Eu resolvi ir direto ao assunto e postei um comentário na foto dizendo o seguinte: Ummmm, Cara, essa foto é muito errada, dá uma olhada nisso: http://black-face.com/ Esse link tem uma explicação da historia do blackface, um tipo de show humorístico dos EUA em que artistas brancos se pintavam de negro pra fazer piruetas e palhaçadas consideradas "típicas da raça." (É claro que se procurarmos entender mais a fundo por que essas "atitudes típicas" eras consideradas típicas, acabamos chegando à conclusão de que é por causa da popularidade dos shows "blackface" e fica impossível parar de correr atrás da própria cauda. Mas isso é assunto pra outro post.)

Depois de colocar esse comentário, eu fiquei refletindo sobre a História de preconceito racial no Brasil e nos Estados Unidos. O que é que essas histórias têm em comum e em que elas diferem? O link que eu usei no meu comentário explica a história do blackface nos Estados Unidos, mas e no Brasil, como é que as pessoas encaram esse tipo de brincadeira?

Infelizmente, para muitas pessoas, o racismo no Brasil é invisível. Para outras (as vítimas), o racismo é uma realidade dura que elas enfrentam todos os dias. É só dar uma olhada nas estatísticas que o IBGE coleta pra ver que eu não estou inventando nada e que não estou fazendo tempestade em copo de água. A realidade é muito diferente se a gente a encarar da perspectiva dos afrodescendentes brasileiros.

Para as pessoas que não sentem racismo na própria pele, uma brincadeira como essa (de usar uma fantasia de carnaval de Nega Maluca, por exemplo) pode ser realmente apenas uma brincadeira. Os blocos de carnaval "Nega Maluca" estão aí pra dar um exemplo. No Brasil, é muito comum ver atores brancos pintados de negro e tudo é encarado com humor e leveza.

O problema é que essas brincadeiras objetificam toda uma parcela da população. E o pior é que essa objetificação lúdica não pode ser recíproca. Quantas vezes você já viu um ator negro vestido de branco?  E se você visse, como é que você interpretaria a intenção dessa pessoa? É bem possível que sua reação em cada caso seria diferente.

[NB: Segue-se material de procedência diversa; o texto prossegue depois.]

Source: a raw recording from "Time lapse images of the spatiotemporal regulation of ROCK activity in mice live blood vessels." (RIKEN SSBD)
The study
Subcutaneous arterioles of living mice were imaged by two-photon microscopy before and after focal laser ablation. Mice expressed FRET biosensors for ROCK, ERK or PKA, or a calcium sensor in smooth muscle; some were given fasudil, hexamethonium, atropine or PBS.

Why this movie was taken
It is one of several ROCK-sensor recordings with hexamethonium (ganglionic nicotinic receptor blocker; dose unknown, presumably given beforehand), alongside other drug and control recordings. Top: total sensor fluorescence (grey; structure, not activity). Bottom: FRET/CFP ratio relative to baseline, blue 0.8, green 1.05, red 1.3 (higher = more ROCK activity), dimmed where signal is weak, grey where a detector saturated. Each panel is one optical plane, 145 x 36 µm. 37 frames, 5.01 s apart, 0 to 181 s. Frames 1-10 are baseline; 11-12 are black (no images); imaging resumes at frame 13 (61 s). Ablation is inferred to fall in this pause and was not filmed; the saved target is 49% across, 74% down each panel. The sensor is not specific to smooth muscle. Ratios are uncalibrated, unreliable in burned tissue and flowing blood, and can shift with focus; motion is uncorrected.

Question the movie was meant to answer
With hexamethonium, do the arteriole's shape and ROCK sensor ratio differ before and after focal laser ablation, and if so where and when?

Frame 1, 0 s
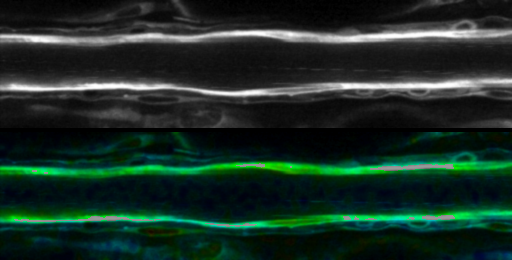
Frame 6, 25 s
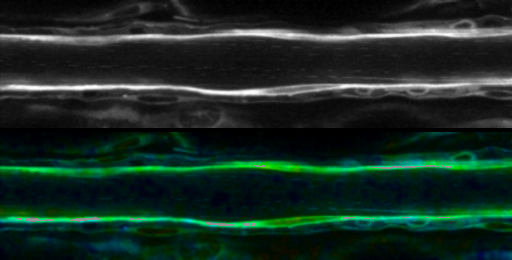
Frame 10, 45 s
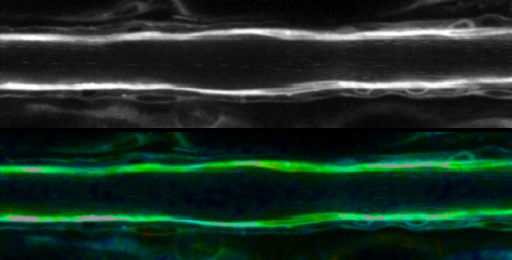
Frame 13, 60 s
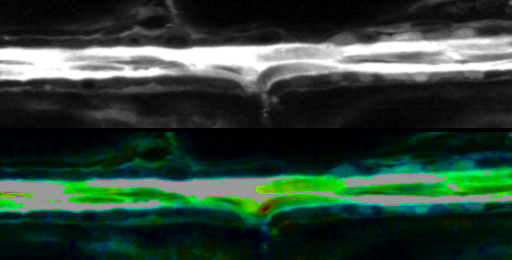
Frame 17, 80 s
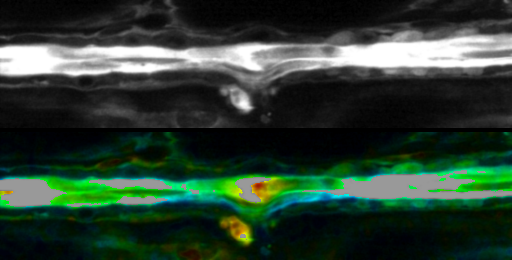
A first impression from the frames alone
The spindle-shaped cell beside the target may go from highest-ratio to lowest-ratio wall while staying structurally present as a bent, tethered profile. Seen: at baseline (0-45 s) the spindle has a slightly higher ROCK-sensor ratio than nearby wall. After ablation the downstream low-ratio limb covers nearly the same axial stretch (about 53-68% across). A curved, dim-centred profile arches from the wound into the wall there and still fluoresces to 181 s. The low ratio develops over about 65-100 s and is not full-blown at 60 s. Inference: this may be one elongated cell, perhaps endothelial, anchored in the wound and undergoing a cell-bounded loss of ROCK signal (ROCK inactivation, phosphatase release, ATP loss or sensor failure). The notes describe the low wall but do not link it to this pre-identified cell. Cell identity across the pause is not proven.

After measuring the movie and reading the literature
Low ROCK signal flanks wound, ignoring cell outline
After a laser wound in one small artery, the wall on both sides of the burn slowly lost ROCK-sensor signal; a stretch that had started slightly high fell the most, but the loss ran gradually past that cell's former end instead of stopping there.

What could not be tested comes first: no raw channels, dead sensor, endothelial marker or membrane-integrity dye exist for this movie. Cause and cell identity therefore stay open.

A dim-centred spindle, 22 um long, lies in the lower wall just past the ablation target, with ratio 1.04-1.06 against 0.95-1.00 in wall just beyond, also at equal brightness. After the unfilmed ablation an arched, dim-centred profile occupies about that stretch. The wall there falls to 0.99 at 60 s, 0.90 at 85 s and 0.86-0.88 after about 95 s. Brightness-matched far wall stays near 0.97-1.00. The fall is present in the display in this one event.

Part of the evidence favours the first reader. Relative to baseline, the spindle stretch changes most, -0.167 against -0.121 upstream, and the change is half over 3-6 um past the old spindle end. But the loss is not shown to be cell-bounded. It fades over 18-24 um, with a jump of only 0.04 at the spindle end; wall beyond still loses 0.104. An upstream limb without such a spindle falls over the same minute to a lower final level, 0.85, and has the only sharp edge (jump 0.113). The arched interior still reads 1.07/1.02 at 60 s, the outer rim is always lower, and the wound-side tip is hot, up to 1.3. A second dim, high-ratio luminal profile at 60 s makes identity uncertain.

Other movies give mixed support. Wall beside the wound clearly falls in 2 of 5: hexamethonium 8c and atropine. Hexamethonium 5c falls on one side, 1.04 to 0.96; PBS shows no sustained fall; fasudil flanks rise. None of 5 shows a high spindle turning low. The two comparable spindles, 40-45 um from wounds in fasudil and PBS, rose, along with their fasudil control wall.

Best account, about 70%: a wound-centred loss in injured wall that includes the spindle stretch. Whether ROCK is lost, the cell runs out of ATP, or the sensor leaks or fails is untested. That the lining is endothelium is inferred from ring-shaped muscle profiles outside it.

Could processing have made this? Hue decoding, smoothing and the single plane can blur cell edges, and constriction can bring new cells into focus. Saturated pixels were excluded, which removes the brightest wall. These limit the boundary test more than the fall itself; an optical cause keeps about 15%.

The source paper was not found and the record does not mention this. The nearest work opened concerns calcium in the first ring of neighbours after endothelial laser injury. What remains new is the slow ratio loss itself, in few movies.

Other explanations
1) Spindle-bounded loss in one cell: about 15%. For: largest change in that stretch, midpoint 3-6 um from its end, similar shape afterwards. Against: gradual fading over 18-24 um, loss at x 344-368 of -0.104, upstream twin limb, hot tip; 0 of 5 repeats.
2) Pure optical artefact (focus, new cells in plane, neighbouring debris, saturation): about 15%. For: constriction moves the wall by about 20 px, limbs adjoin very bright debris, raw data missing. Against: matched-brightness wall stays 0.97-1.02, opposite wall does not fall, upstream edge is sharp and lasting.
3) Identity question, compatible with any of these: the arched profile is another cell or a fold (about 35%). For: two unseen frames and a second dim high-ratio luminal profile (x 258-335, y 48-62, about 1.1) in frame 13. Against: the arch adjoins the lower wall and its first interior values, 1.07/1.02, resemble the old spindle.
4) Sensor damage or leak instead of signalling, within the best explanation: roughly even odds. The fasudil flank rise in one movie does not settle it.

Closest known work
Nearest: PMC13738708 (opened, only abstract text available): laser injury to endothelium, a distinct response in the first ring of neighbours, vasoconstriction in vivo. Same: wound-centred zones in vessel lining. Differs: calcium and phosphatidylserine; no ROCK sensor. Left as new: a slow, lasting ROCK-sensor ratio fall in wall flanking the wound, mechanism unknown. PMC11548655 (opened): ROCK FRET sensor in fibroblasts, activity follows calcium; no vessels or wounds. PMC5112504 (opened): FRET mice in vivo, arteriolar endothelium recognised by slender nuclei, negative-control sensor mouse; ERK in bladder. PMC7383902 (opened at keywords): FRET-mouse review, no arteriole or vasospasm passage found. PMC4188025 and PMC11406265 (not opened): arteriole calcium FRET; laser injury of capillaries.

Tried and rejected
Brightness confound: not sufficient. Comparing final levels only: revised after baseline subtraction, which moved the downstream midpoint from x 384-387 to x 350-358 and made the spindle stretch the largest fall. Counting fasudil as a repeat: withdrawn; its target fell 1.00 to 0.91 but the flanks rose. Rim tracing: approximate, jumps at x below 276, above 325 and in frames 14 and 26-31. Landmark registration: inconsistent (-6.6, -21 px), discarded. Sigmoids before frame 20: unusable. Atropine upper-wall trace: erratic, 0.89-1.01, not counted. Fasudil spindle reaches the display ceiling, so its rise is a lower limit; its control wall also rose, 1.00 to 1.09-1.10. PBS spindle: median rise small (1.00-1.07 to 1.10), upper decile 1.08-1.12 to 1.28.

Uma resposta ao meu comentário no Facebook (não veio da minha amiga, mas de outra pessoa) foi a seguinte: "Natália, se todos nós tivermos que ser 100% politicamente corretos, não existiria mais humor." 

Mas será mesmo que, pra ter senso de humor, é preciso se render a imagens racistas ou brincadeiras ofensivas a todo um grupo étnico? Mais ainda, será que dar trela pra esse tipo de humor é realmente uma atitude inofensiva? Será que isso não contribui a perpetuar os estereótipos que atingem minorias étnicas no Brasil (e no mundo)?

É claro que dá pra ter senso de humor sem ser racista!

Veja bem, eu compreendo que muito do humor é baseado em tirar sarro da desgraça alheia. Porém, nós temos que diferenciar o que é uma ofensa/piada/bricadeira que satiriza um personagem específico (com suas características pessoais e únicas) e uma ofensa/piada/brincadeira que generaliza e estereotipa todo um grupo étnico. Nenhum dos dois casos é politicamente correto, mas o segundo certamente é racista e deve ser evitado.

Uma piada politicamente incorreta pode ser extremamente engraçada (e mesmo inteligente) se for construída com base em um indivíduo específico ou uma situação específica. Esse tipo de humor às vezes tem até poder educativo.


Mas quando esse mesmo tipo de piada se baseia em estereótipos sobre um grupo étnico, sem indivíduos definidos, corre-se o risco de atribuir a esse grupo características perjorativas e daninhas, das quais é muito dificil para membros desse grupo se livrar.

Esse assunto de fantasias étnicas é bem mais complicado do que se pode imaginar. Eu por exemplo já me fantasiei de Gueixa, de Índia e de Indiana... Considerando o que eu penso hoje em dia sobre estereótipos étnicos, eu me arrependo de ter escolhido essas fantasias. E não porque eu tive intenções ofensivas quando as usei, mas porque eu contribuí à objetificação dessas identidades sem me dar conta. É importante ter senso de humor, mas também é muito importante não reforçar preconceitos étnicos atravéz do humor.